The SQL Injection vulnerability in Download Manager Addons for Elementor poses a significant risk to WordPress websites utilizing the plugin. An attacker could exploit this flaw to bypass authentication mechanisms and directly query the database. This could lead to the exfiltration of sensitive user data, including usernames, passwords, email addresses, and potentially even financial information if the plugin interacts with e-commerce functionalities. The blind nature of the injection means the attacker may need to perform numerous queries to extract data, but the potential impact remains severe. Successful exploitation could also allow an attacker to modify or delete data within the database, leading to website defacement or complete data loss. This vulnerability shares characteristics with other SQL injection attacks, where attackers leverage database queries to gain unauthorized access.
CVE-2026-24956 was publicly disclosed on 2026-02-20. Currently, there is no indication of active exploitation campaigns targeting this vulnerability. No public proof-of-concept (PoC) code has been released, but the nature of SQL injection vulnerabilities makes it likely that one will emerge. The vulnerability has been added to the CISA KEV catalog, indicating a potential risk to federal information systems.
Websites utilizing Download Manager Addons for Elementor, particularly those with sensitive user data or financial transactions, are at significant risk. Shared hosting environments where multiple WordPress sites share the same database are especially vulnerable, as a compromise of one site could potentially lead to the compromise of others.

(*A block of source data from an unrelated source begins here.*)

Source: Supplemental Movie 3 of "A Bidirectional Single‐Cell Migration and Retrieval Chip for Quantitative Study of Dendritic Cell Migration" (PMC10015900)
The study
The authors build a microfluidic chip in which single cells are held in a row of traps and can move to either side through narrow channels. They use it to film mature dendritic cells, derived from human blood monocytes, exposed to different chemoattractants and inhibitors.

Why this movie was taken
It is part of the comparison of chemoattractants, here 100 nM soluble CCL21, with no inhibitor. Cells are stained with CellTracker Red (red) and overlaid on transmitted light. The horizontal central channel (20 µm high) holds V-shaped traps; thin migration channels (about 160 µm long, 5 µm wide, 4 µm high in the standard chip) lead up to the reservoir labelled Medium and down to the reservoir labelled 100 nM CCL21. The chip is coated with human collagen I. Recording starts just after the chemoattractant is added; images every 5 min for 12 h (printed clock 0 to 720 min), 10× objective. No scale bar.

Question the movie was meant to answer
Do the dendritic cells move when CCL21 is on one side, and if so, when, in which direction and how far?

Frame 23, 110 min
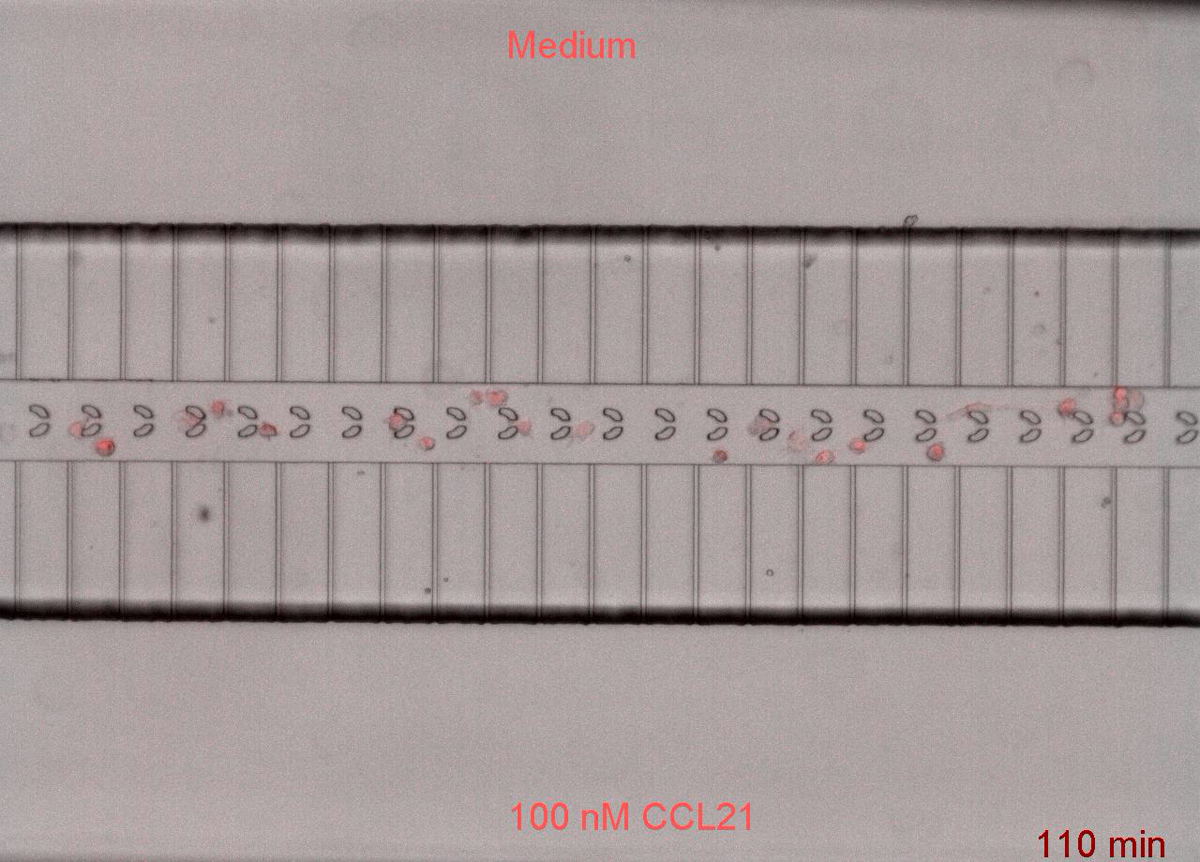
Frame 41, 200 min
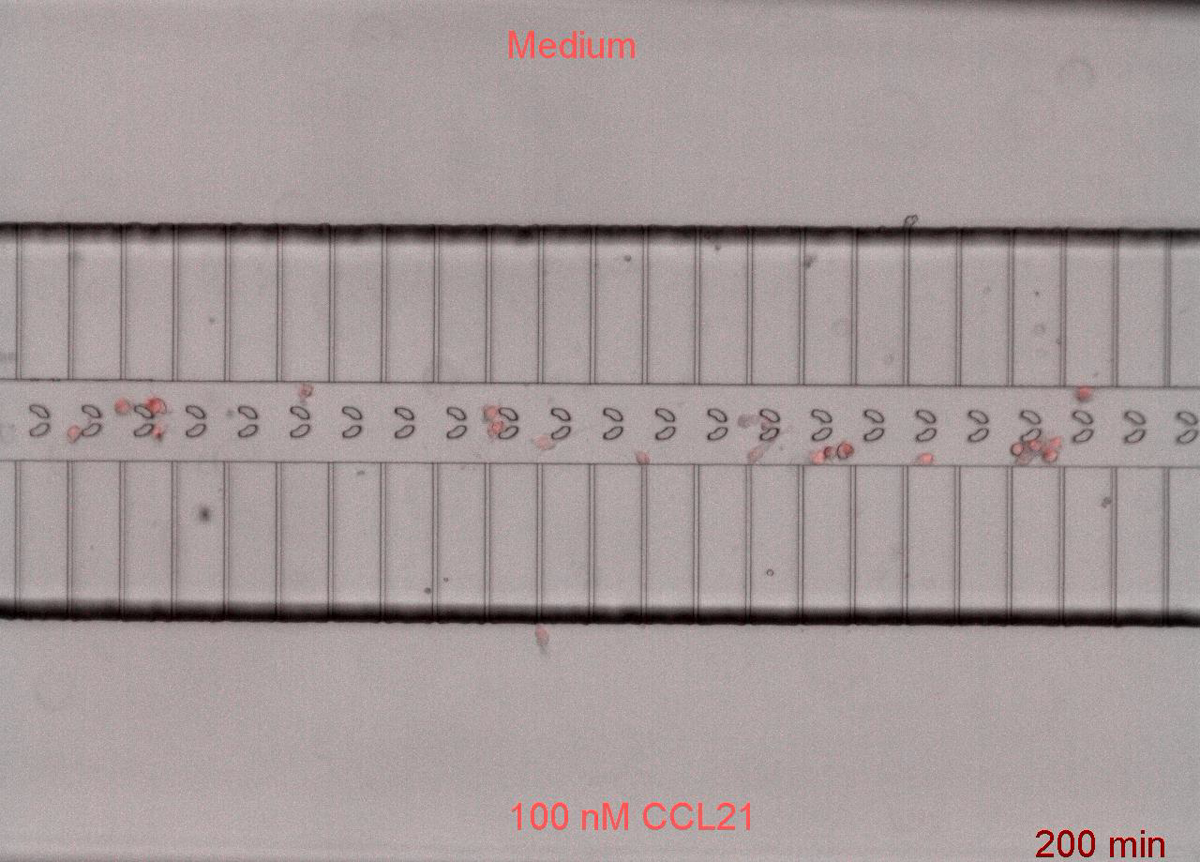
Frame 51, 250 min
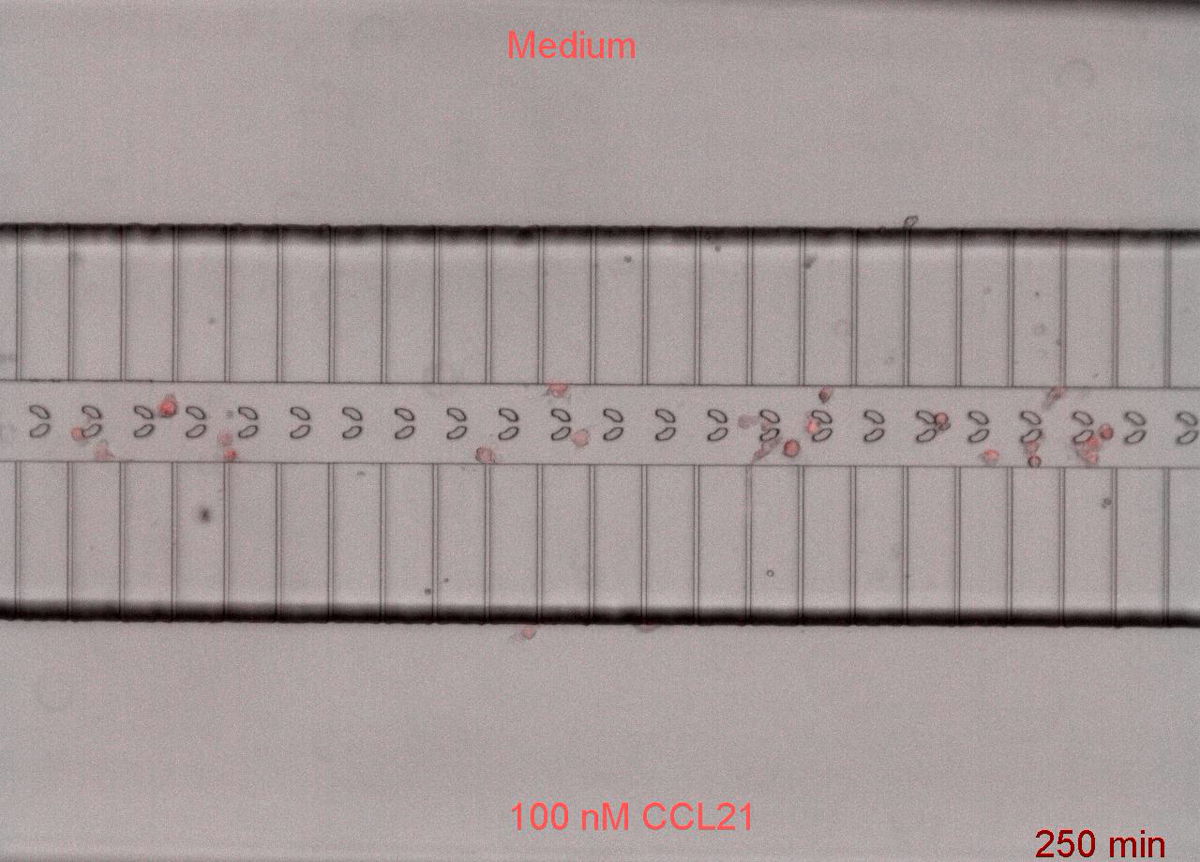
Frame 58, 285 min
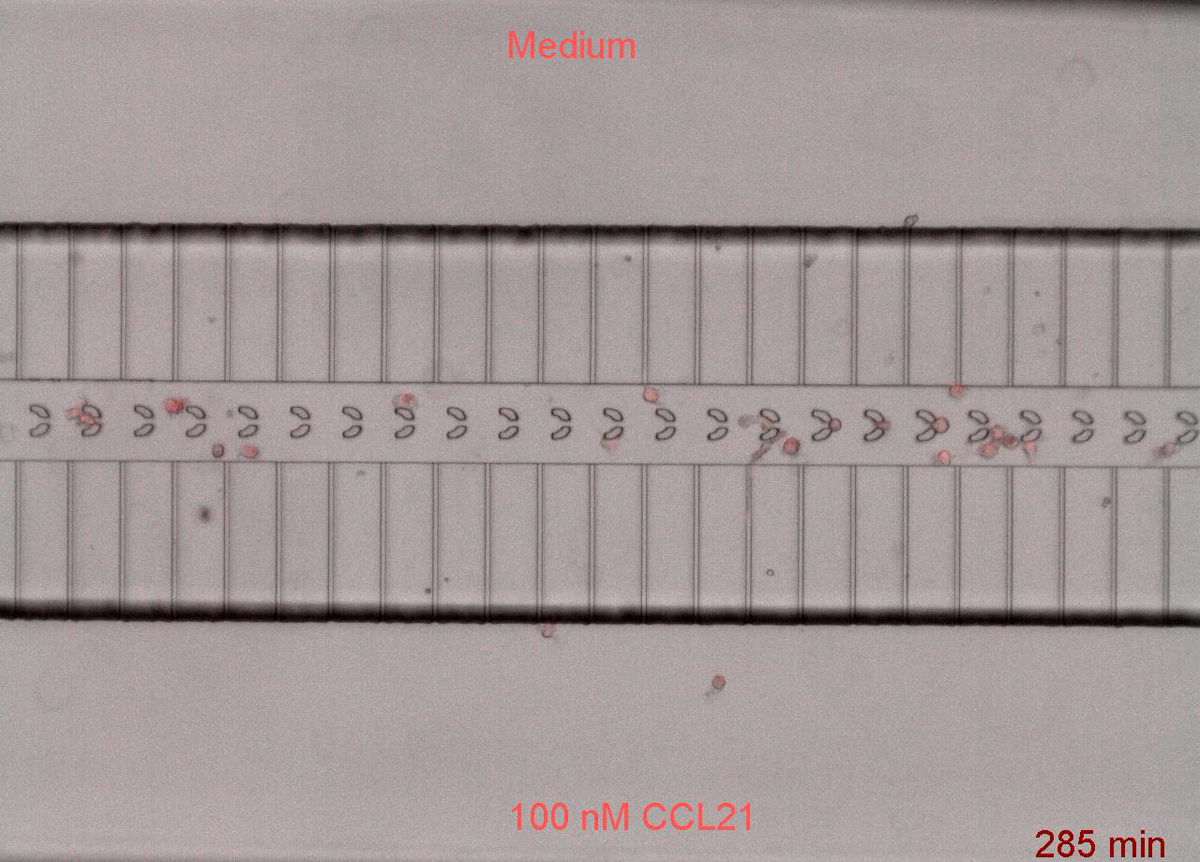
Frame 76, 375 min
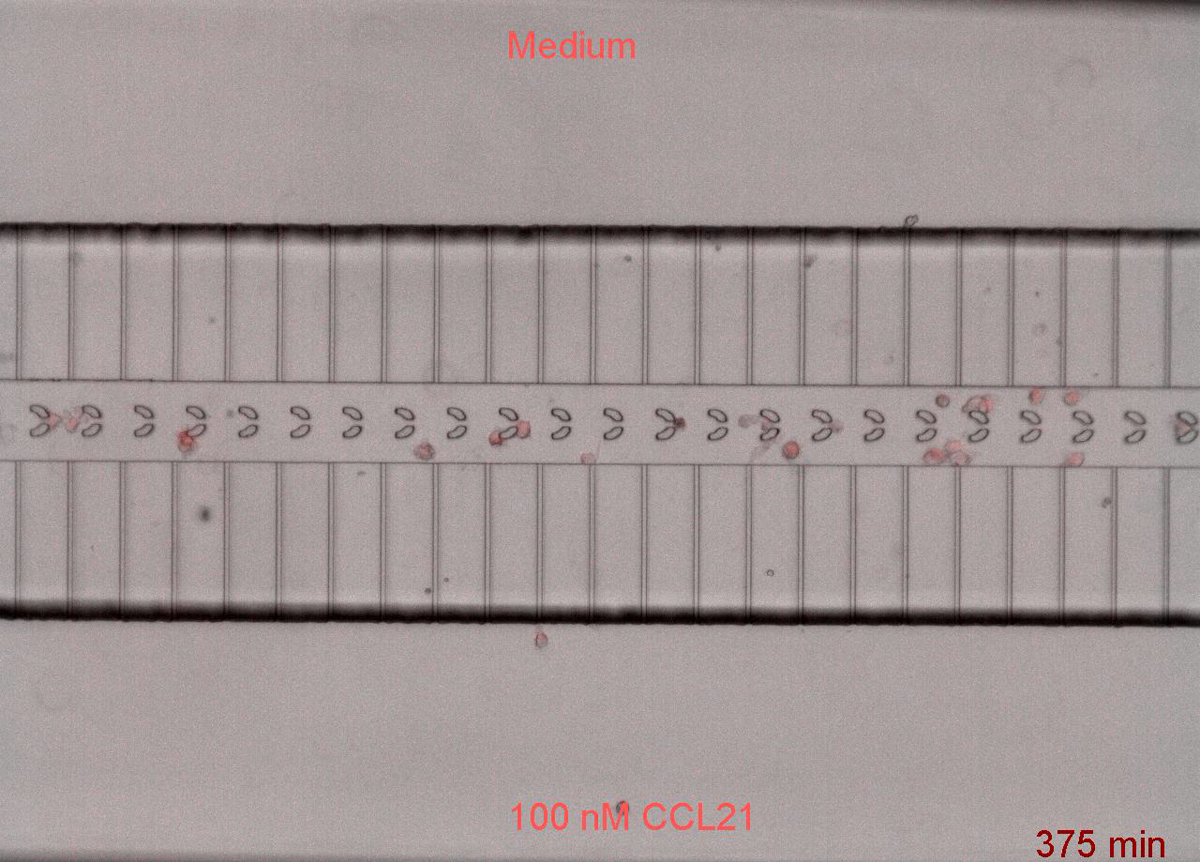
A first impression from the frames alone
All three crossings use three neighbouring channels. Seen: the first cell exits at about 170 min. The second leaves by a channel two spacings away at about 240 min. The third, at 410-450 min, uses the channel between them. About 22-23 CCL21-side channels are in view. If crossings were independent and all channels equally likely, three would fall within three consecutive channels only about 3% of the time. This pattern was noticed after the fact, so that figure is only a guide. Cells elsewhere probe channels to 70-100 µm, so other channels are open to processes, yet no body passes. Inference: these channels may be slightly wider or have a better local gradient. Alternatively, the first cell, which stays at its exit until after the third crosses, may release a signal or leave a trail that recruits later cells. The notes score the crossings but do not mention this clustering.

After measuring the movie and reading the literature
Three neighbouring exits, used by three neighbouring cells
The only three dendritic cells (3 of 3) seen to cross towards CCL21 in one movie used three adjacent channels, but by eye-tracking all three were already side by side before any had left, so no special channel or recruiting signal is needed, although neither was tested directly.

What could not be tested comes first: there is no second CCL21 movie, no blocking or cell-removal test, and no measure of channel height or of CCL21 itself. Any cause is inferred from three cells in one field.

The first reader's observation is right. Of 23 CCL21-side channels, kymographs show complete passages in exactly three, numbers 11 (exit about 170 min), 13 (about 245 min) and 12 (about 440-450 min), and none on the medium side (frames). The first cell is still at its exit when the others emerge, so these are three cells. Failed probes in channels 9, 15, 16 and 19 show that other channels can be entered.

• wordpress / composer / npm:
grep -r "wpdm_download_id = '" /var/www/html/wp-content/plugins/download-manager-addons-for-elementor/includes/• generic web:
curl -I https://your-wordpress-site.com/wp-admin/admin-ajax.php?action=wpdm_get_download_link&file_id=1 | grep SQLdisclosure
Exploit-Status
EPSS
0.04% (12% Perzentil)
CISA SSVC
CVSS-Vektor
The primary mitigation for CVE-2026-24956 is to immediately upgrade Download Manager Addons for Elementor to version 2.0.0 or later. If upgrading is not immediately feasible due to compatibility issues or breaking changes, consider temporarily disabling the plugin to reduce the attack surface. Web Application Firewalls (WAFs) configured with rules to detect and block SQL injection attempts can provide an additional layer of defense. Reviewing and hardening database user permissions, limiting access to only necessary data, can also reduce the potential impact of a successful exploit. Monitor WordPress logs for suspicious database queries that might indicate an ongoing attack.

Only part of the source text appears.